In order to find out what the effectiveness of pre-workout supplements is and what exactly it does in the human body, it is important to analyze the different active substances that a pre-workout contains. Pre-workouts often contain multiple ingredients that can vary by product and brand. However, there are a number of substances that are common in most pre-workouts. Therefore, those common ingredients will in any case be discussed.
The effectiveness of caffeine has been proven by scientific research. It provides a less tired feeling and more strength and endurance in the muscles. It gives both endurance athletes and strength athletes that extra push when it comes to delivering top performance. Despite the fact that you only experience that boost of caffeine for half an hour or an hour, the substance remains in the body for a long time, so you can also benefit from it for a long time. On the other hand, some caution is advised if you are sensitive to caffeine, or if you often exercise later in the day. If you take a pre-workout in the late afternoon, you may not be able to sleep well because there is still caffeine in your system.

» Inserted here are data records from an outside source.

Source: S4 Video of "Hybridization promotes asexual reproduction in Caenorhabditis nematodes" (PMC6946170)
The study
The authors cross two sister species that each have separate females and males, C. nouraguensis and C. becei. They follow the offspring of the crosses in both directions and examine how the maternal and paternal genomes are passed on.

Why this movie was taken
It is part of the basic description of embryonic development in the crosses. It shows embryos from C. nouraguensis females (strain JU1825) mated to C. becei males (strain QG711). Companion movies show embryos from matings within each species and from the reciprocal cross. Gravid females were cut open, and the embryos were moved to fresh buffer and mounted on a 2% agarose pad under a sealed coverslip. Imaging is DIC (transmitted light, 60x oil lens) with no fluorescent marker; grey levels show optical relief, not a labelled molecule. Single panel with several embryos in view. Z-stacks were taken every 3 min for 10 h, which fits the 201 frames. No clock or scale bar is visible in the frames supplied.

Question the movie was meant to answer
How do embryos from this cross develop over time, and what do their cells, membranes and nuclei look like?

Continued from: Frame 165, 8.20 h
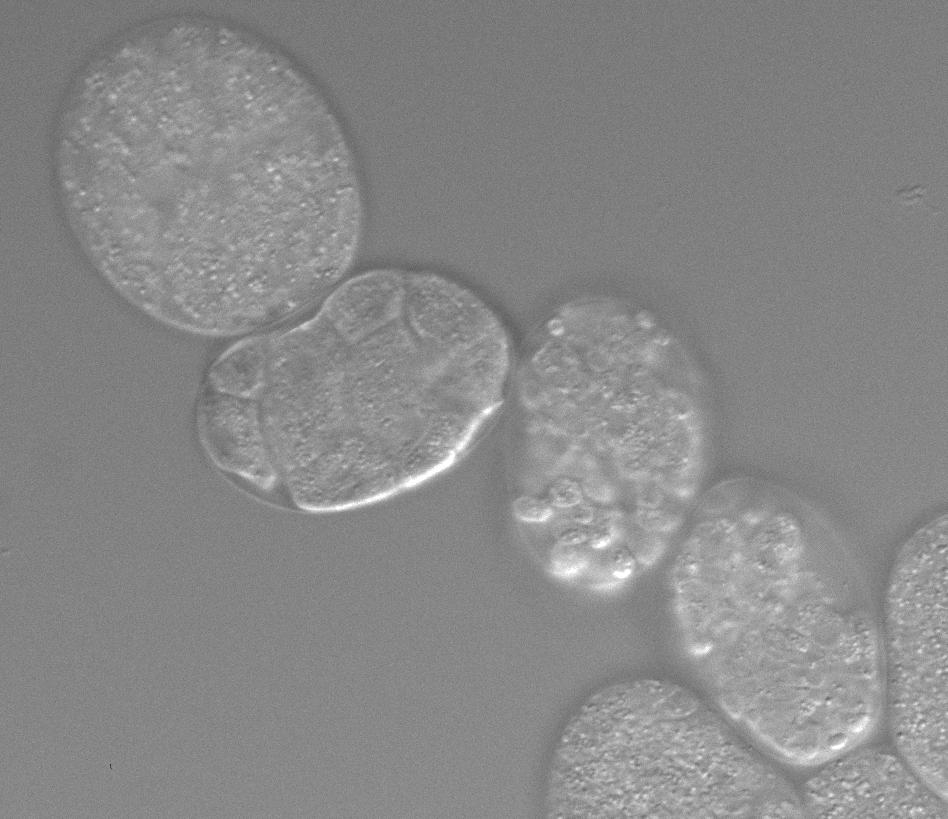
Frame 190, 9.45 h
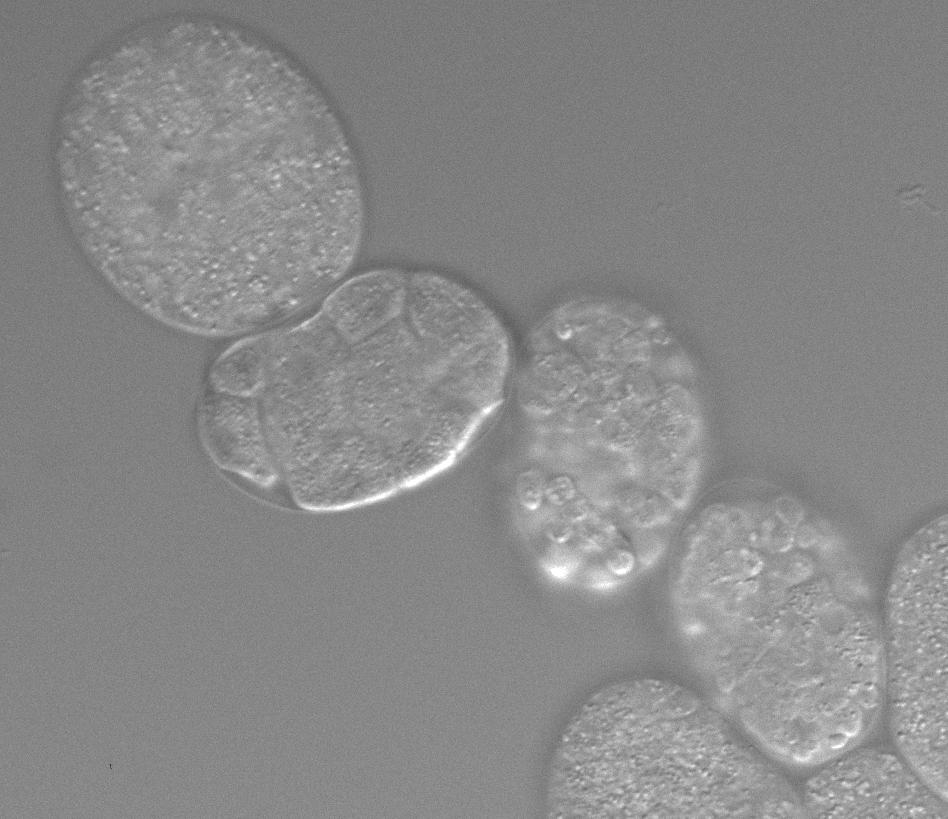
The lower multicellular embryo is spreading back into its envelope, so the loss of compact form in my last note was temporary. Its deep flank notch becomes shallower from about 8.60 h and is mostly filled by 9.05-9.45 h, while the fluid gap narrows. At least some cells are therefore probably still alive and able to move or re-adhere, although swelling could also fill the space. The near-end lobe now resolves into small rounded bodies, some granular, suggesting loosely attached cells or fragments. No elongation or ordered tissue appears, and the small far-tip body persists, consistent with a shed cell or corpse.

In the upper embryo, a cluster of rounded bodies stays at the end beside the lower embryo, shifting only slightly, and the small refractile sphere at its opposite end also remains. This fits lasting disaggregation, with probable cell death, rather than further development.

The oval embryo's borders and cells are essentially unchanged, extending its apparent arrest. The broad embryo still shows no division.

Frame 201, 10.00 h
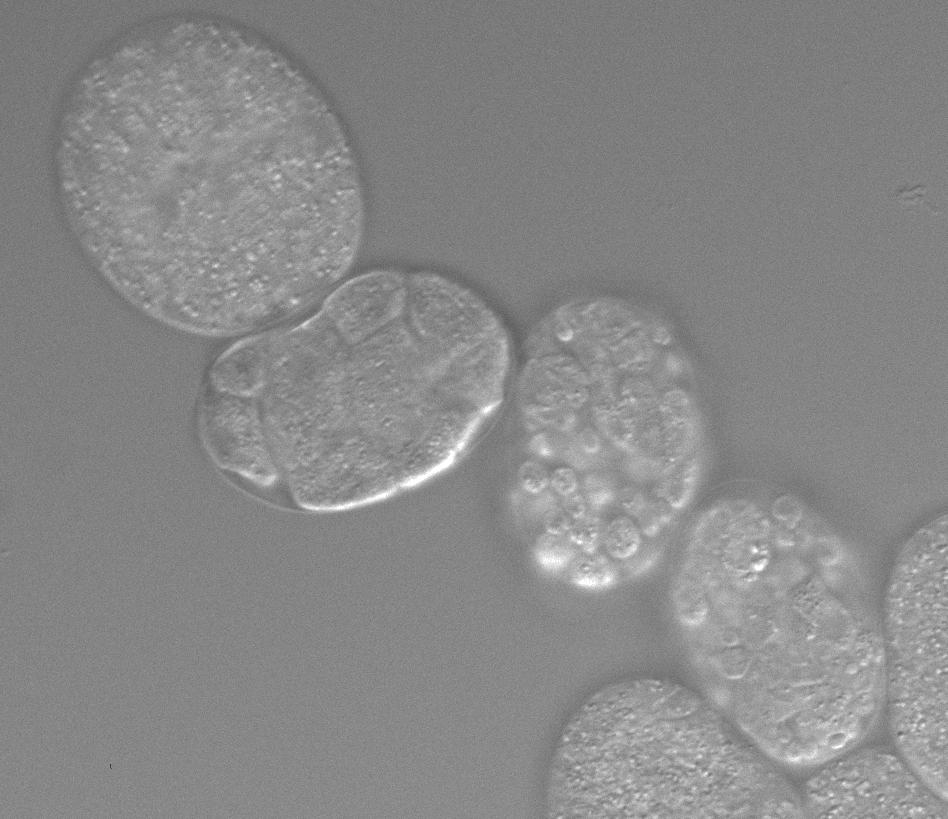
The multicellular embryos end the recording as collections of rounded cells and fragments, with no elongation or ordered tissue after 10 h. In the upper one, two granular balls hold their places on the flank while bodies in the end cluster keep changing outline, and by 10.00 h one is a separate sphere packed with granules. More fluid and smooth globules also show between the interior cells, fitting continued loss of adhesion and probable degeneration, though some may be entering focus.

In the lower embryo, the long interior seam fades by 10.00 h as a rounded outline appears beside it from about 9.70 h. A flank body rounds out, and a near-end cell gathers a refractile cluster, possibly condensed, dying material. The respreading in my last note therefore looks like residual cell activity, not renewed morphogenesis.

The oval embryo keeps its borders, consistent with early arrest despite cellularization. The broad embryo shows no division; its early partition remains unresolved.

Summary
In *Caenorhabditis*, cleavage divides yolky cytoplasm into cells with one nucleus each, and adhesion and cortical tension then shape these cells into a body. In these hybrids, different embryos stop at different points. The two central embryos are multicellular from 0 h. Until about 3 h their surface cells repeatedly round, separate and re-form contacts, much as cells do in cleaving *C. nouraguensis* embryos that go on to develop. The clear departure comes later: within-species embryos are smooth and compact by 3.3 h and folding by 4.65 h, while these stay lobed. From 3.6 h the upper one disaggregates, and uneven spheres and granular fragments stand out at 4.65 h. The lower one smooths one flank by 5.7 h, pulls away from its envelope by 8.2 h and respreads by 9.45 h. Neither elongates, and both end as rounded cells and probable debris at 10.00 h.

In the oval embryo, nuclei and borders become distinct between 0.25 and 2.05 h without a visible division, then its arrangement barely changes, which suggests arrest. The broad embryo shows a diagonal interface from 0.10 h to about 1 h; it fades and is lost among the granules by 1.7 h, with no later division.

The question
The movie largely shows how these embryos fail, but not why. None of the four followed forms ordered tissue or an elongated body within 10 h, as 4.65 and 10.00 h show most clearly. In the companion movies, most embryos from matings within either species have elongated or hatched by then. Embryos of the reciprocal cross stop with many round nuclei and stay packed together for hours, so falling apart is not the only way hybrids fail. Cleavage can still produce many cells here: multiple nuclei and scalloped surfaces are present at 0.00 and 0.75 h, and sharp membranes surround several cells of the oval embryo at 2.05 h. Nuclei are clear early but become hard to distinguish later, while rounded bodies accumulate. Division timing, spindle behaviour and nuclear number per cell remain unresolved, because one plane every 3 min without markers confuses division with focus. Embryos arrested near the one-cell stage also occur within each species after mounting, so the broad embryo and the two granular ones at the field edge are weak evidence of hybrid failure. The movie cannot show parental genome inheritance.

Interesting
1. The broad embryo covers about 1.4 times the projected area of the upper multicellular one and is rounder (length to width 1.17 against 1.48 at 2.45 h), and its early partition disappears (0.10–1.70 h). A leaky or damaged shell could cause swelling and failed cytokinesis; *C. elegans* eggs lacking shell chitin are round and do not divide (PMC5603424). Damage from dissection, flattening or a border leaving the plane are alternatives. Confidence is low to moderate. Test with FM4-64 or osmotic challenge, a membrane marker and in-utero imaging.

2. The oval embryo keeps small bordered cells around a large interior with few visible borders (2.05–10.00 h). The interior could be a large or multinucleate arrested cell. Confidence in arrest is moderate, in multinucleation low. Test with membrane and histone markers, full z-stacks and DNA staining.

3. The lower embryo closes one fluid gap, pulls away elsewhere and respreads (4.65, 5.90, 8.20, 9.45 h). Some cells may stay contractile and adhesive after development has failed, although passive swelling could contribute. Confidence is moderate for the shape change, low for the cause. Test with cadherin and myosin reporters, myosin inhibition and death markers.

Creatine has also been shown to be effective in various scientific studies. It has the function of energy transporter in the muscles. In addition, it ensures an adequate supply of the real fuel of the muscles, adenosine triphosphate (ATP). Creatine is a substance produced by the body that the body produces to a limited extent. Animal foods contain this substance, especially meat and fish. Creatine supplementation through a pre-workout therefore ensures higher creatine stores in the muscles. This allows you to do more explosive physical exercises for a longer period of time. You stimulate your muscles more, which in the long term results in more muscle mass and better performance.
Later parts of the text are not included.